我有以下数据框和dplyr方法来过滤和变异:
library(tidyverse)
infile <- "https://nopaste.me/view/raw/767f65cf" # this link will exist forever
gene_list <- c("ITGAM","ARG1")
dat <- read_delim(infile,delim=",", col_types = cols()) %>%
mutate(log_TPM = log(TPM)) %>%
filter(gene_symbol %in% gene_list)
dat
#> # A tibble: 236 × 5
#> gene_symbol sample_id TPM category log_TPM
#> <chr> <chr> <dbl> <chr> <dbl>
#> 1 ARG1 SPL_128 2.32 Medication- 0.8415672
#> 2 ITGAM SPL_128 14.92 Medication- 2.7027026
#> 3 ARG1 SPL_129 1.14 Medication- 0.1310283
#> 4 ITGAM SPL_129 17.49 Medication- 2.8616293
#> 5 ARG1 SPL_130 8.02 Medication- 2.0819384
#> 6 ITGAM SPL_130 3.65 Medication- 1.2947272
#> 7 ARG1 SPL_131 0.81 Medication- -0.2107210
#> 8 ITGAM SPL_131 1.81 Medication- 0.5933268
#> 9 ARG1 SPL_132 0.00 Medication- -Inf
#> 10 ITGAM SPL_132 1.41 Medication- 0.3435897
#> # ... with 226 more rows
实际上它包含大约500万行而不是236行。 使用dplyr非常慢。什么是data.table的做法?
答案 0 :(得分:2)
命令的data.table
版本应为
require(data.table)
infile <- "https://nopaste.me/view/raw/767f65cf"

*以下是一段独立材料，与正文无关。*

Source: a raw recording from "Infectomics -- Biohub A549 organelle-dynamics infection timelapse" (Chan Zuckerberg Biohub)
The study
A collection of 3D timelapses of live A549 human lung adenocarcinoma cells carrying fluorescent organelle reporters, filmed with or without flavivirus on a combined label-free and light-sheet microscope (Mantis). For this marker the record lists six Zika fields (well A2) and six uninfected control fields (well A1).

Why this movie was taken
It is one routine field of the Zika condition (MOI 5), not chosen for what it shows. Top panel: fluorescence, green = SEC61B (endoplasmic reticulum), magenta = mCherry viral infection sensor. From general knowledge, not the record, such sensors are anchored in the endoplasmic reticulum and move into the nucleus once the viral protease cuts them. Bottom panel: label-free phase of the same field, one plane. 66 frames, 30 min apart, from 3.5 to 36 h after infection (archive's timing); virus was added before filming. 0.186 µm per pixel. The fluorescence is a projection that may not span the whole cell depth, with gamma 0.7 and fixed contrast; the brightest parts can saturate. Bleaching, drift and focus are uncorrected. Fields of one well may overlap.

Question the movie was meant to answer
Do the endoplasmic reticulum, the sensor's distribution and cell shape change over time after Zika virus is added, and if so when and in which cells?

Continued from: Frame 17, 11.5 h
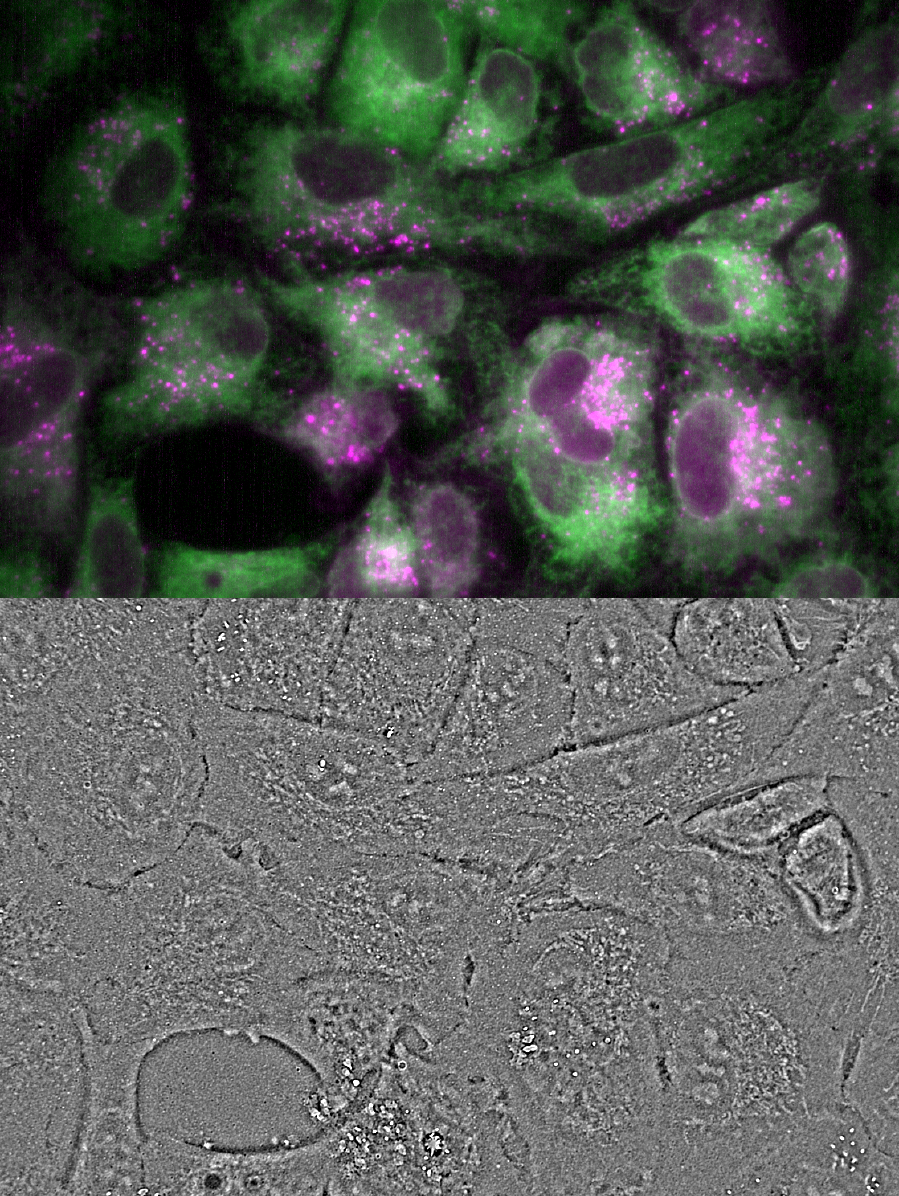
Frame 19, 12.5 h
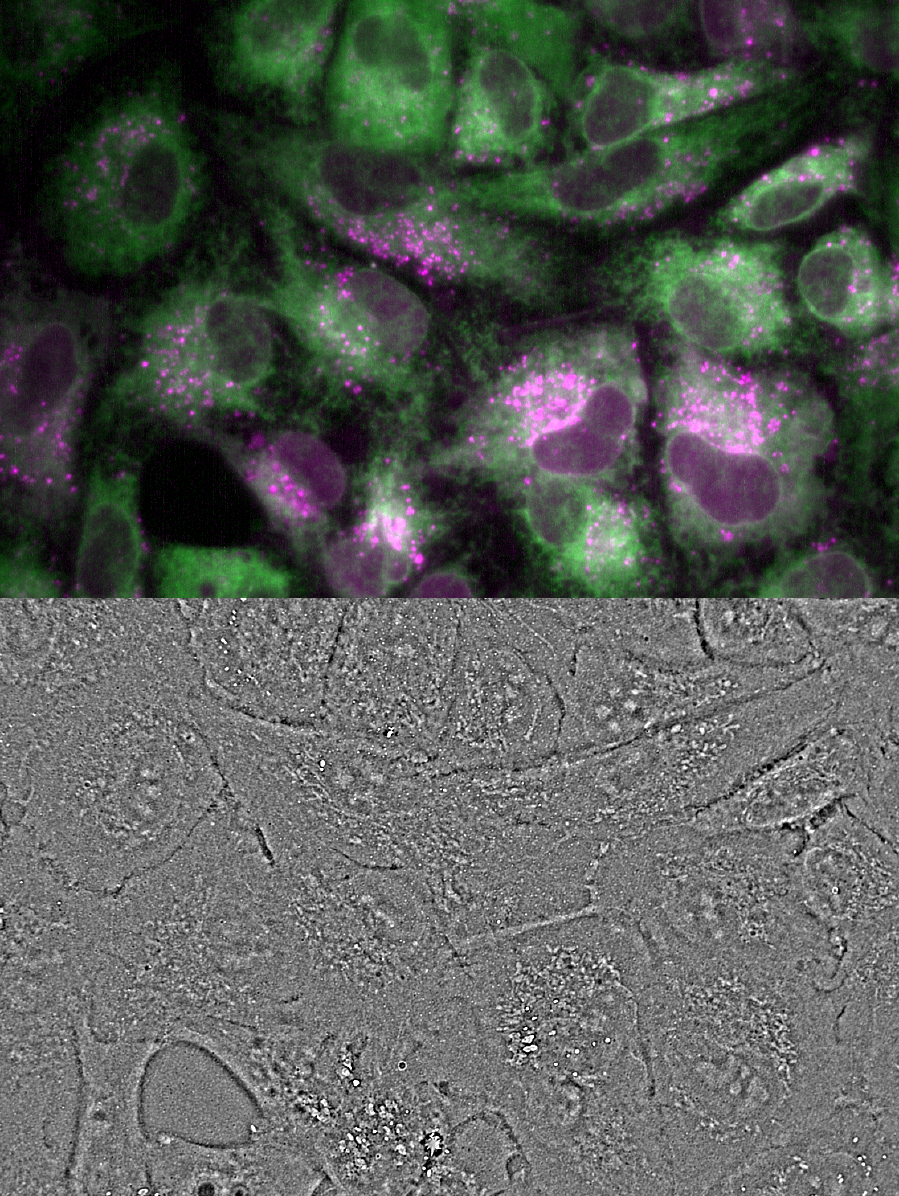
The sensor-rich cell's daughters beside the gap now re-import mCherry after mitosis: the upper one's dim, small nucleus has filled and enlarged by 12.0 h, and its sister also brightens while moving toward the lower border. This repeats the sequence in the large spread cell's progeny, again favouring sensor freed before division. The pair at the right is a useful contrast: both daughters flatten and regain sharp SEC61B rims, but their nuclei stay dim, so rebuilding a nucleus does not by itself fill it with sensor.

In the large spread cell's daughters, each nucleus and its puncta cluster swing round together by roughly a quarter turn, the concave side still facing the cluster. Cytoskeletal motors probably turn the nucleus together with organelles around the centrosome. The left daughter's lobes are clearly continuous by 12.0 h, confirming a lobed nucleus.

The gap shrinks, mostly after 12.0 h, as neighbouring cells advance. No interphase nucleus shows convincing new sensor entry.

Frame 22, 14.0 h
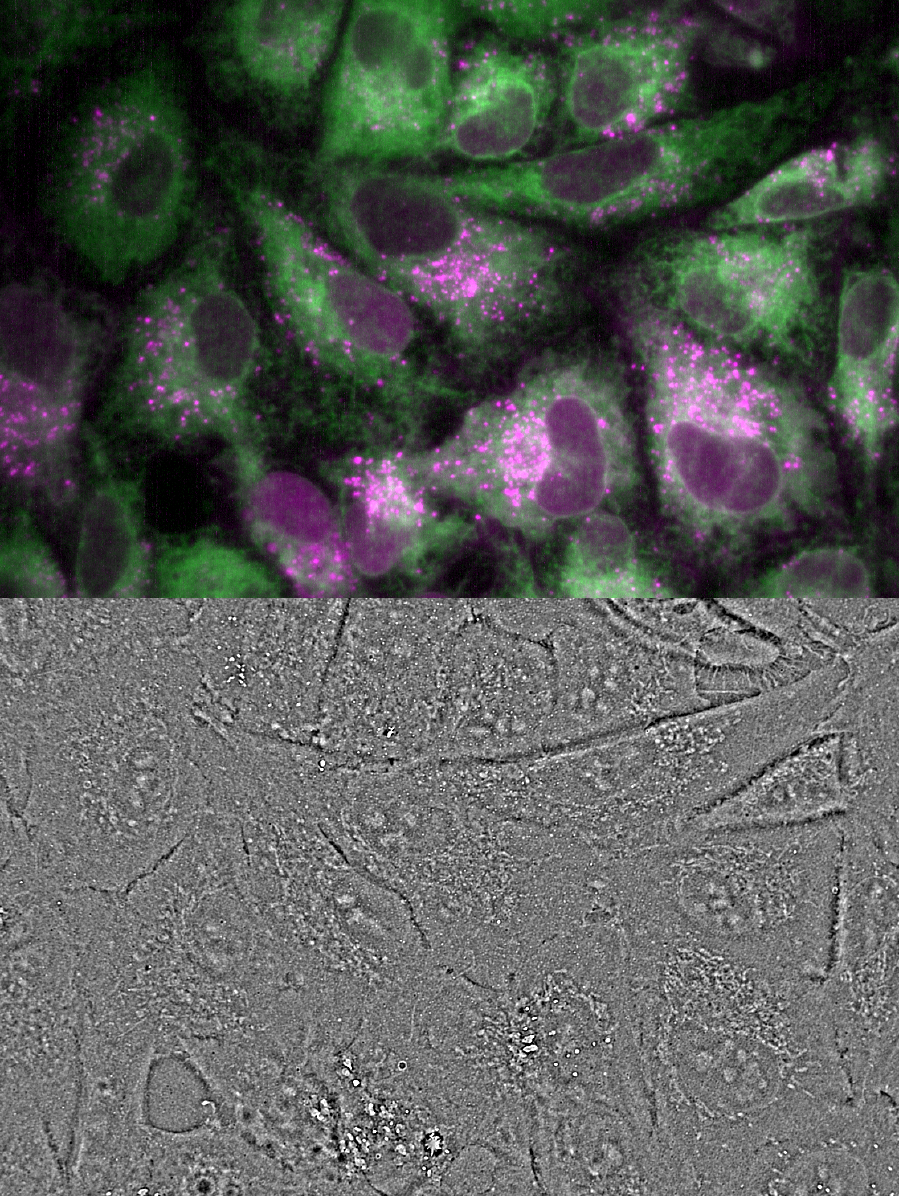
The gap's upper daughter goes on gaining nuclear sensor after its division should be complete. It had separated by 11.0 h, yet its nuclear mCherry rises about 1.6-fold from 12.5 to 14.0 h, while its puncta move from one flank of the nucleus to below it. The large spread cell's daughters refilled within an hour of dividing and have been steady since, so slow re-import explains this less well. It is an early hint that sensor is being freed, though one cell cannot establish protease activity. The gap itself shrinks to less than two-thirds of its area as neighbours close in.

The large spread cell's left daughter is probably repolarising. Its nucleus becomes upright by 13.5 h, with its concave side and puncta facing the process the cell sends toward the gap. Organelles ahead of the nucleus are common in migrating cells, so the kidney shape needs no Zika explanation.

The cell between this daughter and the far-left cell elongates, and its nucleus narrows. Its moderate sensor looks more distinct by 14.0 h, but ER partly covered it at 13.0 h, so uncovering or compaction explains this as well as import. At the upper right, a weakly labelled cell shrinks from its neighbours, leaving retraction fibres; mitosis or migration could do this.

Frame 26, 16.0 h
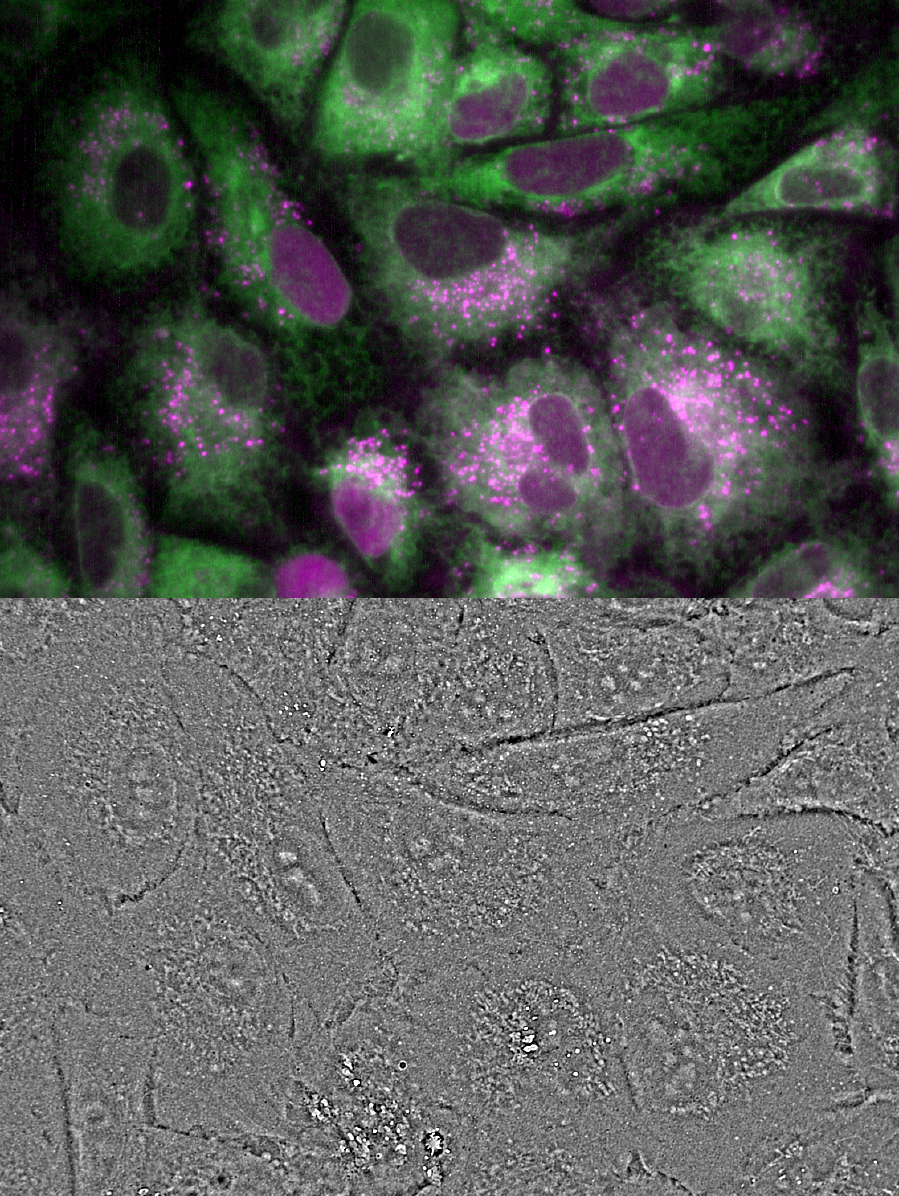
Several nuclei now gain sensor without dividing again, the first plausible sign of viral protease activity in this field. The two compact cells above the long bipolar cell are clearest. They are sisters from the upper-edge division at 9.5 h; their nuclei were dim at 12 h and hold at least twice as much mCherry by 16.0 h. The bipolar cell and the compact cell near the lower border rise more modestly, and the gap's upper daughter keeps brightening as it slips under the lower border. The elongating cell near the far-left cell gains only a little, so uncovering and compaction could still explain it. The far-left cell and the cell just below the bipolar one stay flat, so a field-wide focus change is unlikely. In uninfected fields of this experiment, no nucleus came to stand out like the lower-border ones by this stage, which weakens baseline leakage as the cause.

The large spread cell's left daughter loosens its compact puncta ball as its nucleus narrows to a dumbbell by 15.5 h, then shows two apparent bodies at 16.0 h. The lobes may still be joined by a thin or covered bridge. The cell also withdraws its process toward the gap and rounds its outline, so repolarisation did not persist. Neighbours seal the gap by 16.0 h, and cells otherwise remain spread.

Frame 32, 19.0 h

gene_list <- c("ITGAM","ARG1")
dat <- fread(infile)
dat <- dat[gene_symbol %in% gene_list]
dat[,log_TPM := log(TPM)]
如果有帮助,请告诉我。
答案 1 :(得分:2)
data.table
方法是:
library(data.table)
d <- read_delim(infile,delim=",", col_types = cols())
setDT(d)
d <- d[gene_symbol %in% gene_list, ][, log_TPM := log(TPM)]
话虽如此,它至少在我的机器上并没有真正改善性能。两者都需要大约半秒钟,这并不令人惊讶,因为一些瓶颈是gene_symbol %in% gene_list
和log(TPM)
语句(在较小程度上)。
# create a 7-million row version of the sample data
large_data <- purrr::map_df(1:20000, ~ d)
large_data_dt <- as.data.table(large_data)
library(microbenchmark)
microbenchmark(
dplyr = large_data %>%
filter(gene_symbol %in% gene_list) %>%
mutate(log_TPM = log(TPM)),
dt = large_data_dt[gene_symbol %in% gene_list, ][, log_TPM := log(TPM)],
times = 20
)
我的机器上的结果:
Unit: milliseconds
expr min lq mean median uq max neval cld
dplyr 364.2026 446.1865 494.3292 476.0633 533.4779 835.1898 20 a
dt 385.1917 448.6515 550.0030 492.5638 592.3481 946.6732 20 a
你是什么意思&#34;非常慢&#34;?你确定它不是另一个缓慢的步骤吗?